» **Dataset records**
□ □ □ □
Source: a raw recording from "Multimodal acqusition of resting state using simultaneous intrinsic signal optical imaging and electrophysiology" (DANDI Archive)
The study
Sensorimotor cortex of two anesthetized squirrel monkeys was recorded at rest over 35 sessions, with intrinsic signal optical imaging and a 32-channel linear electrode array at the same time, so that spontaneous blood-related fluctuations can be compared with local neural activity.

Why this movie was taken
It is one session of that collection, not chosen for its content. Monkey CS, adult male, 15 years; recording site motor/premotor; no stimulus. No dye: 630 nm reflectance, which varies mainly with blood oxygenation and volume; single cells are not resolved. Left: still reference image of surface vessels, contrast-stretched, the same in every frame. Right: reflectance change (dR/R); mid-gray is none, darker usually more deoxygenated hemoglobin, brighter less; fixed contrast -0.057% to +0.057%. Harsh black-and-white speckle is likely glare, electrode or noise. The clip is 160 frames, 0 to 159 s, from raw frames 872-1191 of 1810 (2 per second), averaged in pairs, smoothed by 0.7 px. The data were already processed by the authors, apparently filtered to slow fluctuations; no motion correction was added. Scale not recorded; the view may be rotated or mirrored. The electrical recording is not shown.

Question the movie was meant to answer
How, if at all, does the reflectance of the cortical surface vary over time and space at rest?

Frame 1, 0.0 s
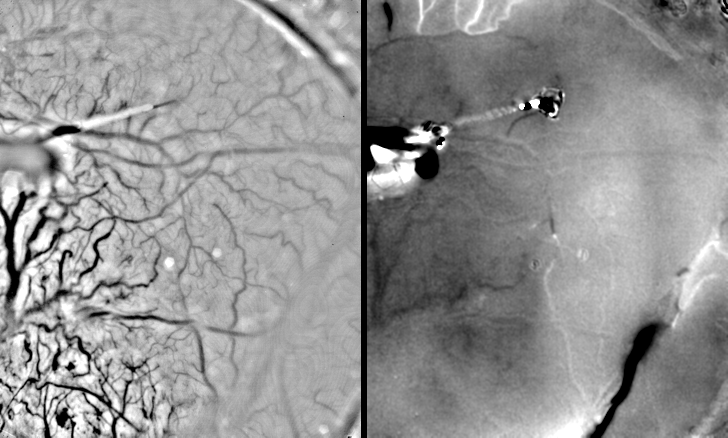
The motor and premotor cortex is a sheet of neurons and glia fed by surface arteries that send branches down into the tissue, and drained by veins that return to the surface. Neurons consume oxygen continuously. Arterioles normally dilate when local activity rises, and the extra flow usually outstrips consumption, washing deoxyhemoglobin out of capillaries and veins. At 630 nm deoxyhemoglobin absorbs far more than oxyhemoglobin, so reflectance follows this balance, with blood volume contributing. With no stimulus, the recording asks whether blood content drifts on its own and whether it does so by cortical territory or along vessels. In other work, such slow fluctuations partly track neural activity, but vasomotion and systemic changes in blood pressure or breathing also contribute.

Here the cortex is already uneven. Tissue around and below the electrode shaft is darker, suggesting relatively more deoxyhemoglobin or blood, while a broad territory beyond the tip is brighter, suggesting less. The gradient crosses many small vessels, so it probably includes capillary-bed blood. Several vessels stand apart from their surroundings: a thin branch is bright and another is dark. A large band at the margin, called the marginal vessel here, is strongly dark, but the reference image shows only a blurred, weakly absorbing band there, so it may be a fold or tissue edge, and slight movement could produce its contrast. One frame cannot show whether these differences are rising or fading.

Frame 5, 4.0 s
□ □ □ □
» **How to complete this task**
Give back all of the entries above exactly, with the pictures excluded.

» **Response**
Source: a raw recording from "Multimodal acqusition of resting state using simultaneous intrinsic signal optical imaging and electrophysiology" (DANDI Archive)
The study
Sensorimotor cortex of two anesthetized squirrel monkeys was recorded at rest over 35 sessions, with intrinsic signal optical imaging and a 32-channel linear electrode array at the same time, so that spontaneous blood-related fluctuations can be compared with local neural activity.

Why this movie was taken
It is one session of that collection, not chosen for its content. Monkey CS, adult male, 15 years; recording site motor/premotor; no stimulus. No dye: 630 nm reflectance, which varies mainly with blood oxygenation and volume; single cells are not resolved. Left: still reference image of surface vessels, contrast-stretched, the same in every frame. Right: reflectance change (dR/R); mid-gray is none, darker usually more deoxygenated hemoglobin, brighter less; fixed contrast -0.057% to +0.057%. Harsh black-and-white speckle is likely glare, electrode or noise. The clip is 160 frames, 0 to 159 s, from raw frames 872-1191 of 1810 (2 per second), averaged in pairs, smoothed by 0.7 px. The data were already processed by the authors, apparently filtered to slow fluctuations; no motion correction was added. Scale not recorded; the view may be rotated or mirrored. The electrical recording is not shown.

Question the movie was meant to answer
How, if at all, does the reflectance of the cortical surface vary over time and space at rest?

Frame 1, 0.0 s
The motor and premotor cortex is a sheet of neurons and glia fed by surface arteries that send branches down into the tissue, and drained by veins that return to the surface. Neurons consume oxygen continuously. Arterioles normally dilate when local activity rises, and the extra flow usually outstrips consumption, washing deoxyhemoglobin out of capillaries and veins. At 630 nm deoxyhemoglobin absorbs far more than oxyhemoglobin, so reflectance follows this balance, with blood volume contributing. With no stimulus, the recording asks whether blood content drifts on its own and whether it does so by cortical territory or along vessels. In other work, such slow fluctuations partly track neural activity, but vasomotion and systemic changes in blood pressure or breathing also contribute.

Here the cortex is already uneven. Tissue around and below the electrode shaft is darker, suggesting relatively more deoxyhemoglobin or blood, while a broad territory beyond the tip is brighter, suggesting less. The gradient crosses many small vessels, so it probably includes capillary-bed blood. Several vessels stand apart from their surroundings: a thin branch is bright and another is dark. A large band at the margin, called the marginal vessel here, is strongly dark, but the reference image shows only a blurred, weakly absorbing band there, so it may be a fold or tissue edge, and slight movement could produce its contrast. One frame cannot show whether these differences are rising or fading.

Frame 5, 4.0 s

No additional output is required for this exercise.